▶ **Task to complete**
Your reply should reproduce each record precisely as written.

====

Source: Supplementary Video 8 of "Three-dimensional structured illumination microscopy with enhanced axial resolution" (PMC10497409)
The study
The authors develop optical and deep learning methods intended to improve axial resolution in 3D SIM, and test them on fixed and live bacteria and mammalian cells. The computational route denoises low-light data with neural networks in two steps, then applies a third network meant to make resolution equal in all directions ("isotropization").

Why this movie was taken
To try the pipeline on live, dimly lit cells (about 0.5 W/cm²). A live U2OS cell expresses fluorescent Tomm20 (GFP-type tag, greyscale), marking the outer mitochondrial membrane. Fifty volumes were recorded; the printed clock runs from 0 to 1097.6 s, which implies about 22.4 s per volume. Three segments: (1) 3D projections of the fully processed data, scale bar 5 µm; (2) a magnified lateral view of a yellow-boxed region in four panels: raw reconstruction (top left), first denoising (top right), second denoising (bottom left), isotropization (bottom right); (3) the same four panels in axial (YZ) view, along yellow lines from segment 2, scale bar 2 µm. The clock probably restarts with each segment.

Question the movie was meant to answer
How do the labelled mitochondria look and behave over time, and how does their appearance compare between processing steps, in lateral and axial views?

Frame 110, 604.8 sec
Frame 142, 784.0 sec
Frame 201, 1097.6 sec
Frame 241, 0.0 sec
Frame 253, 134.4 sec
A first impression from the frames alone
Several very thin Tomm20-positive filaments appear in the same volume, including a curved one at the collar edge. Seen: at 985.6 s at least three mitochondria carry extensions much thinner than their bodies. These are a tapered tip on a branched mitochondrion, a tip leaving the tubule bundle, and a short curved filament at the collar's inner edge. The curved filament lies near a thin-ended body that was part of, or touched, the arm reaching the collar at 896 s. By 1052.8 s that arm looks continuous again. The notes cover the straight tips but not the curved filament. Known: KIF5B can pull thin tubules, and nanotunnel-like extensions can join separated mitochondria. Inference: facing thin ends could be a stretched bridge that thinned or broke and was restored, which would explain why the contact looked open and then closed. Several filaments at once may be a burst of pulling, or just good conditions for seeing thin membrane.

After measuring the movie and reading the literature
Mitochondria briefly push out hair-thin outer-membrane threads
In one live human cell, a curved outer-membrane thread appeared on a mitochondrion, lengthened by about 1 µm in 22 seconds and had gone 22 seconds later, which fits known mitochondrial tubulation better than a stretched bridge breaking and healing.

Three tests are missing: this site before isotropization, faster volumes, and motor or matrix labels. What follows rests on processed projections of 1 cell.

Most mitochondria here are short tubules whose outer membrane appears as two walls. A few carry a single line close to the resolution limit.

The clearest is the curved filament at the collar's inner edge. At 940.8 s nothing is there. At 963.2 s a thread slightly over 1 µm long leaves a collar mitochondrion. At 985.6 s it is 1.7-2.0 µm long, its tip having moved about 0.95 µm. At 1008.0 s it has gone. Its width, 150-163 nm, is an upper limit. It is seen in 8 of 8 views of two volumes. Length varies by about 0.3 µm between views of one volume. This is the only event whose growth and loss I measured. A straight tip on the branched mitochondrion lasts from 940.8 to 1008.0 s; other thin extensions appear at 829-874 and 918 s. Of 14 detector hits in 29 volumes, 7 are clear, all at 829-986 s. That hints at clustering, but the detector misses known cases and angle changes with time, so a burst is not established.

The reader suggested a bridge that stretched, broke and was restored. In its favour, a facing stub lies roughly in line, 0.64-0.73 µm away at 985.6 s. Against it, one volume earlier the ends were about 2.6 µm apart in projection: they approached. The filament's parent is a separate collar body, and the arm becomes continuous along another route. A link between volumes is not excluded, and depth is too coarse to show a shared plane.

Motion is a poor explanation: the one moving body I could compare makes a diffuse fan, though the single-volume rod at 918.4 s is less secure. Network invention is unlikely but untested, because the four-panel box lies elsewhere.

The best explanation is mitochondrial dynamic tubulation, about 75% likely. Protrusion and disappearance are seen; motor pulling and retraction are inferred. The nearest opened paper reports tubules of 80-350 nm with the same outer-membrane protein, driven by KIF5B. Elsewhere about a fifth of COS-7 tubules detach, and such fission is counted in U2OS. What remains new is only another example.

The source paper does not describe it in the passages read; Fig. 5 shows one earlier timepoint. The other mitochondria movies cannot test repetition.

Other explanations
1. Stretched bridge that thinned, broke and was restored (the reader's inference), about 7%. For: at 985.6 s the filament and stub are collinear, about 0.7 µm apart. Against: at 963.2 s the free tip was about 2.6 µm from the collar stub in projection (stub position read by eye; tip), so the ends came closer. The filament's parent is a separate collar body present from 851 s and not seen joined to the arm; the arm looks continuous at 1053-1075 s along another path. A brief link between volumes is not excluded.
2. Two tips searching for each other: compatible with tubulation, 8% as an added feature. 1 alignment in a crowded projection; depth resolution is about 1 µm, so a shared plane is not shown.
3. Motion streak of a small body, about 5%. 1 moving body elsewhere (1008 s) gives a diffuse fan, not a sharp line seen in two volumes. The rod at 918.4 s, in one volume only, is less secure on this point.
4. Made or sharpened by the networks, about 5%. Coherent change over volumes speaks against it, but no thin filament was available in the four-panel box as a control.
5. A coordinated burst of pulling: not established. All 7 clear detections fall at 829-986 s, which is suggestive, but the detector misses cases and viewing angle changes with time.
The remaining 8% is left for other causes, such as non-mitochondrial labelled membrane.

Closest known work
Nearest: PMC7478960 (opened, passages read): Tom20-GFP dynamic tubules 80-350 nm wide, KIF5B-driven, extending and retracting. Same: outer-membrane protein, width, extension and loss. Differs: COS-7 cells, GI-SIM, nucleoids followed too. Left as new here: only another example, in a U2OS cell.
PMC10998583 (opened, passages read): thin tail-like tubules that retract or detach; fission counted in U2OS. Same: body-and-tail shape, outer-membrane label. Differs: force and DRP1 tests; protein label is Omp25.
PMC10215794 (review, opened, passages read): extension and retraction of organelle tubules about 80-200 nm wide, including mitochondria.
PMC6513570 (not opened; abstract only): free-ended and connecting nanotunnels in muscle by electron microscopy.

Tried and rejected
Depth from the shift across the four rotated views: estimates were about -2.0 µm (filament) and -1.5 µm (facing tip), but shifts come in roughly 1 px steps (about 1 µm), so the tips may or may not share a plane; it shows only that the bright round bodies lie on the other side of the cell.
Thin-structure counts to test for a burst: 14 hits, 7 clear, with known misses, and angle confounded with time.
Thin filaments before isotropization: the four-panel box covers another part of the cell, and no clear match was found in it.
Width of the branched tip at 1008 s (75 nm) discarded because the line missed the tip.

====

▶ **Answer to this task**
Source: Supplementary Video 8 of "Three-dimensional structured illumination microscopy with enhanced axial resolution" (PMC10497409)
The study
The authors develop optical and deep learning methods intended to improve axial resolution in 3D SIM, and test them on fixed and live bacteria and mammalian cells. The computational route denoises low-light data with neural networks in two steps, then applies a third network meant to make resolution equal in all directions ("isotropization").

Why this movie was taken
To try the pipeline on live, dimly lit cells (about 0.5 W/cm²). A live U2OS cell expresses fluorescent Tomm20 (GFP-type tag, greyscale), marking the outer mitochondrial membrane. Fifty volumes were recorded; the printed clock runs from 0 to 1097.6 s, which implies about 22.4 s per volume. Three segments: (1) 3D projections of the fully processed data, scale bar 5 µm; (2) a magnified lateral view of a yellow-boxed region in four panels: raw reconstruction (top left), first denoising (top right), second denoising (bottom left), isotropization (bottom right); (3) the same four panels in axial (YZ) view, along yellow lines from segment 2, scale bar 2 µm. The clock probably restarts with each segment.

Question the movie was meant to answer
How do the labelled mitochondria look and behave over time, and how does their appearance compare between processing steps, in lateral and axial views?

Frame 110, 604.8 sec
Frame 142, 784.0 sec
Frame 201, 1097.6 sec
Frame 241, 0.0 sec
Frame 253, 134.4 sec
A first impression from the frames alone
Several very thin Tomm20-positive filaments appear in the same volume, including a curved one at the collar edge. Seen: at 985.6 s at least three mitochondria carry extensions much thinner than their bodies. These are a tapered tip on a branched mitochondrion, a tip leaving the tubule bundle, and a short curved filament at the collar's inner edge. The curved filament lies near a thin-ended body that was part of, or touched, the arm reaching the collar at 896 s. By 1052.8 s that arm looks continuous again. The notes cover the straight tips but not the curved filament. Known: KIF5B can pull thin tubules, and nanotunnel-like extensions can join separated mitochondria. Inference: facing thin ends could be a stretched bridge that thinned or broke and was restored, which would explain why the contact looked open and then closed. Several filaments at once may be a burst of pulling, or just good conditions for seeing thin membrane.

After measuring the movie and reading the literature
Mitochondria briefly push out hair-thin outer-membrane threads
In one live human cell, a curved outer-membrane thread appeared on a mitochondrion, lengthened by about 1 µm in 22 seconds and had gone 22 seconds later, which fits known mitochondrial tubulation better than a stretched bridge breaking and healing.

Three tests are missing: this site before isotropization, faster volumes, and motor or matrix labels. What follows rests on processed projections of 1 cell.

Most mitochondria here are short tubules whose outer membrane appears as two walls. A few carry a single line close to the resolution limit.

The clearest is the curved filament at the collar's inner edge. At 940.8 s nothing is there. At 963.2 s a thread slightly over 1 µm long leaves a collar mitochondrion. At 985.6 s it is 1.7-2.0 µm long, its tip having moved about 0.95 µm. At 1008.0 s it has gone. Its width, 150-163 nm, is an upper limit. It is seen in 8 of 8 views of two volumes. Length varies by about 0.3 µm between views of one volume. This is the only event whose growth and loss I measured. A straight tip on the branched mitochondrion lasts from 940.8 to 1008.0 s; other thin extensions appear at 829-874 and 918 s. Of 14 detector hits in 29 volumes, 7 are clear, all at 829-986 s. That hints at clustering, but the detector misses known cases and angle changes with time, so a burst is not established.

The reader suggested a bridge that stretched, broke and was restored. In its favour, a facing stub lies roughly in line, 0.64-0.73 µm away at 985.6 s. Against it, one volume earlier the ends were about 2.6 µm apart in projection: they approached. The filament's parent is a separate collar body, and the arm becomes continuous along another route. A link between volumes is not excluded, and depth is too coarse to show a shared plane.

Motion is a poor explanation: the one moving body I could compare makes a diffuse fan, though the single-volume rod at 918.4 s is less secure. Network invention is unlikely but untested, because the four-panel box lies elsewhere.

The best explanation is mitochondrial dynamic tubulation, about 75% likely. Protrusion and disappearance are seen; motor pulling and retraction are inferred. The nearest opened paper reports tubules of 80-350 nm with the same outer-membrane protein, driven by KIF5B. Elsewhere about a fifth of COS-7 tubules detach, and such fission is counted in U2OS. What remains new is only another example.

The source paper does not describe it in the passages read; Fig. 5 shows one earlier timepoint. The other mitochondria movies cannot test repetition.

Other explanations
1. Stretched bridge that thinned, broke and was restored (the reader's inference), about 7%. For: at 985.6 s the filament and stub are collinear, about 0.7 µm apart. Against: at 963.2 s the free tip was about 2.6 µm from the collar stub in projection (stub position read by eye; tip), so the ends came closer. The filament's parent is a separate collar body present from 851 s and not seen joined to the arm; the arm looks continuous at 1053-1075 s along another path. A brief link between volumes is not excluded.
2. Two tips searching for each other: compatible with tubulation, 8% as an added feature. 1 alignment in a crowded projection; depth resolution is about 1 µm, so a shared plane is not shown.
3. Motion streak of a small body, about 5%. 1 moving body elsewhere (1008 s) gives a diffuse fan, not a sharp line seen in two volumes. The rod at 918.4 s, in one volume only, is less secure on this point.
4. Made or sharpened by the networks, about 5%. Coherent change over volumes speaks against it, but no thin filament was available in the four-panel box as a control.
5. A coordinated burst of pulling: not established. All 7 clear detections fall at 829-986 s, which is suggestive, but the detector misses cases and viewing angle changes with time.
The remaining 8% is left for other causes, such as non-mitochondrial labelled membrane.

Closest known work
Nearest: PMC7478960 (opened, passages read): Tom20-GFP dynamic tubules 80-350 nm wide, KIF5B-driven, extending and retracting. Same: outer-membrane protein, width, extension and loss. Differs: COS-7 cells, GI-SIM, nucleoids followed too. Left as new here: only another example, in a U2OS cell.
PMC10998583 (opened, passages read): thin tail-like tubules that retract or detach; fission counted in U2OS. Same: body-and-tail shape, outer-membrane label. Differs: force and DRP1 tests; protein label is Omp25.
PMC10215794 (review, opened, passages read): extension and retraction of organelle tubules about 80-200 nm wide, including mitochondria.
PMC6513570 (not opened; abstract only): free-ended and connecting nanotunnels in muscle by electron microscopy.

Tried and rejected
Depth from the shift across the four rotated views: estimates were about -2.0 µm (filament) and -1.5 µm (facing tip), but shifts come in roughly 1 px steps (about 1 µm), so the tips may or may not share a plane; it shows only that the bright round bodies lie on the other side of the cell.
Thin-structure counts to test for a burst: 14 hits, 7 clear, with known misses, and angle confounded with time.
Thin filaments before isotropization: the four-panel box covers another part of the cell, and no clear match was found in it.
Width of the branched tip at 1008 s (75 nm) discarded because the line missed the tip.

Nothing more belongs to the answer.